- [Exercise objective] Repeat the records below exactly, leaving out any pictures.

- [Stored items from a collection]
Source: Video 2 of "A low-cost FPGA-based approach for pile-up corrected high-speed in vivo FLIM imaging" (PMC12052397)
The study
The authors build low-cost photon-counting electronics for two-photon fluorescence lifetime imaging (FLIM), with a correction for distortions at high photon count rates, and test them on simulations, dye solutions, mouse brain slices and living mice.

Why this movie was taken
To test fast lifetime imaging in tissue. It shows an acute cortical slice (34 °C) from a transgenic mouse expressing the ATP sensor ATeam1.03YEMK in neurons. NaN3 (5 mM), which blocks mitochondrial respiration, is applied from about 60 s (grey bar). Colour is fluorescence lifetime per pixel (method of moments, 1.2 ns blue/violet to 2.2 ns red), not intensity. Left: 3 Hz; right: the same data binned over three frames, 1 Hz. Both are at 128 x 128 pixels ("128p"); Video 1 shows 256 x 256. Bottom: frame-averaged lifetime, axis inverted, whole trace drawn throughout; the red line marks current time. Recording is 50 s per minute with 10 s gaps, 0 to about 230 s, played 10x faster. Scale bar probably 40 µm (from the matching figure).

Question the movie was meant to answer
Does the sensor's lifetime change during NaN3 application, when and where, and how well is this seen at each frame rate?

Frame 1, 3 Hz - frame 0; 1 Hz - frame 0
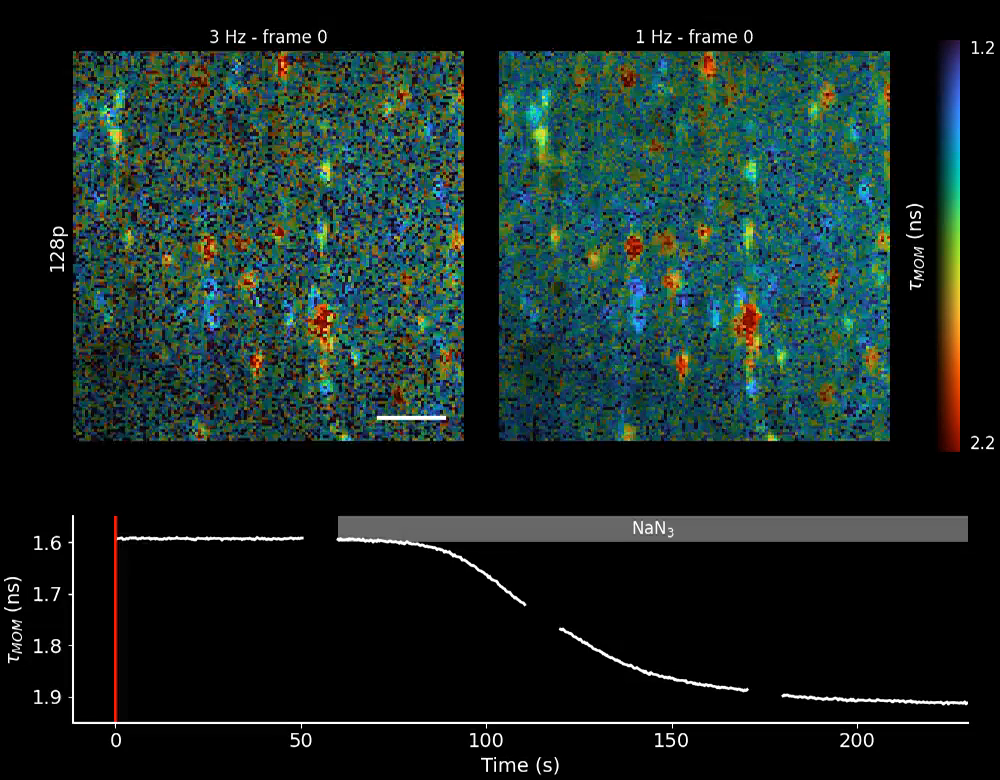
Cortical neurons here carry ATeam1.03YEMK, a FRET sensor built around an ATP-binding bacterial ATP synthase epsilon subunit. ATP binding folds the sensor and brings its cyan donor close to its yellow acceptor, so more energy is transferred and the donor lifetime shortens; losing ATP lengthens it. In cortical tissue, mitochondrial respiration supplies most of the ATP, and ion pumping, chiefly by the Na⁺/K⁺-ATPase, consumes much of it. Azide will block cytochrome c oxidase, testing how long glycolysis and phosphocreatine can sustain ATP without respiration.

Now, before azide, supply and demand appear balanced: the field-averaged lifetime is near 1.59 ns. Most of the field has a short lifetime, consistent with ATP-replete sensor, and this diffuse signal is probably neuropil, the mesh of dendrites and axons. Brighter, tapering profiles embedded in it look like cell bodies, some sending out parallel processes, probably apical dendrites; many are slightly shorter-lived than the neuropil, at 1.47–1.56 ns. Some twenty other bodies, mostly about 10 µm across, and one larger, tapering one read longer, at 1.75–1.95 ns. They could be ATP-poor, injured neurons, but altered sensor or added autofluorescence could also explain them. These local values come from the 256 × 256 version of this recording, which matches the average trace; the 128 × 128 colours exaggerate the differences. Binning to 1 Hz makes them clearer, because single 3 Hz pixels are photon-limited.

- [Your response]
Source: Video 2 of "A low-cost FPGA-based approach for pile-up corrected high-speed in vivo FLIM imaging" (PMC12052397)
The study
The authors build low-cost photon-counting electronics for two-photon fluorescence lifetime imaging (FLIM), with a correction for distortions at high photon count rates, and test them on simulations, dye solutions, mouse brain slices and living mice.

Why this movie was taken
To test fast lifetime imaging in tissue. It shows an acute cortical slice (34 °C) from a transgenic mouse expressing the ATP sensor ATeam1.03YEMK in neurons. NaN3 (5 mM), which blocks mitochondrial respiration, is applied from about 60 s (grey bar). Colour is fluorescence lifetime per pixel (method of moments, 1.2 ns blue/violet to 2.2 ns red), not intensity. Left: 3 Hz; right: the same data binned over three frames, 1 Hz. Both are at 128 x 128 pixels ("128p"); Video 1 shows 256 x 256. Bottom: frame-averaged lifetime, axis inverted, whole trace drawn throughout; the red line marks current time. Recording is 50 s per minute with 10 s gaps, 0 to about 230 s, played 10x faster. Scale bar probably 40 µm (from the matching figure).

Question the movie was meant to answer
Does the sensor's lifetime change during NaN3 application, when and where, and how well is this seen at each frame rate?

Frame 1, 3 Hz - frame 0; 1 Hz - frame 0
Cortical neurons here carry ATeam1.03YEMK, a FRET sensor built around an ATP-binding bacterial ATP synthase epsilon subunit. ATP binding folds the sensor and brings its cyan donor close to its yellow acceptor, so more energy is transferred and the donor lifetime shortens; losing ATP lengthens it. In cortical tissue, mitochondrial respiration supplies most of the ATP, and ion pumping, chiefly by the Na⁺/K⁺-ATPase, consumes much of it. Azide will block cytochrome c oxidase, testing how long glycolysis and phosphocreatine can sustain ATP without respiration.

Now, before azide, supply and demand appear balanced: the field-averaged lifetime is near 1.59 ns. Most of the field has a short lifetime, consistent with ATP-replete sensor, and this diffuse signal is probably neuropil, the mesh of dendrites and axons. Brighter, tapering profiles embedded in it look like cell bodies, some sending out parallel processes, probably apical dendrites; many are slightly shorter-lived than the neuropil, at 1.47–1.56 ns. Some twenty other bodies, mostly about 10 µm across, and one larger, tapering one read longer, at 1.75–1.95 ns. They could be ATP-poor, injured neurons, but altered sensor or added autofluorescence could also explain them. These local values come from the 256 × 256 version of this recording, which matches the average trace; the 128 × 128 colours exaggerate the differences. Binning to 1 Hz makes them clearer, because single 3 Hz pixels are photon-limited.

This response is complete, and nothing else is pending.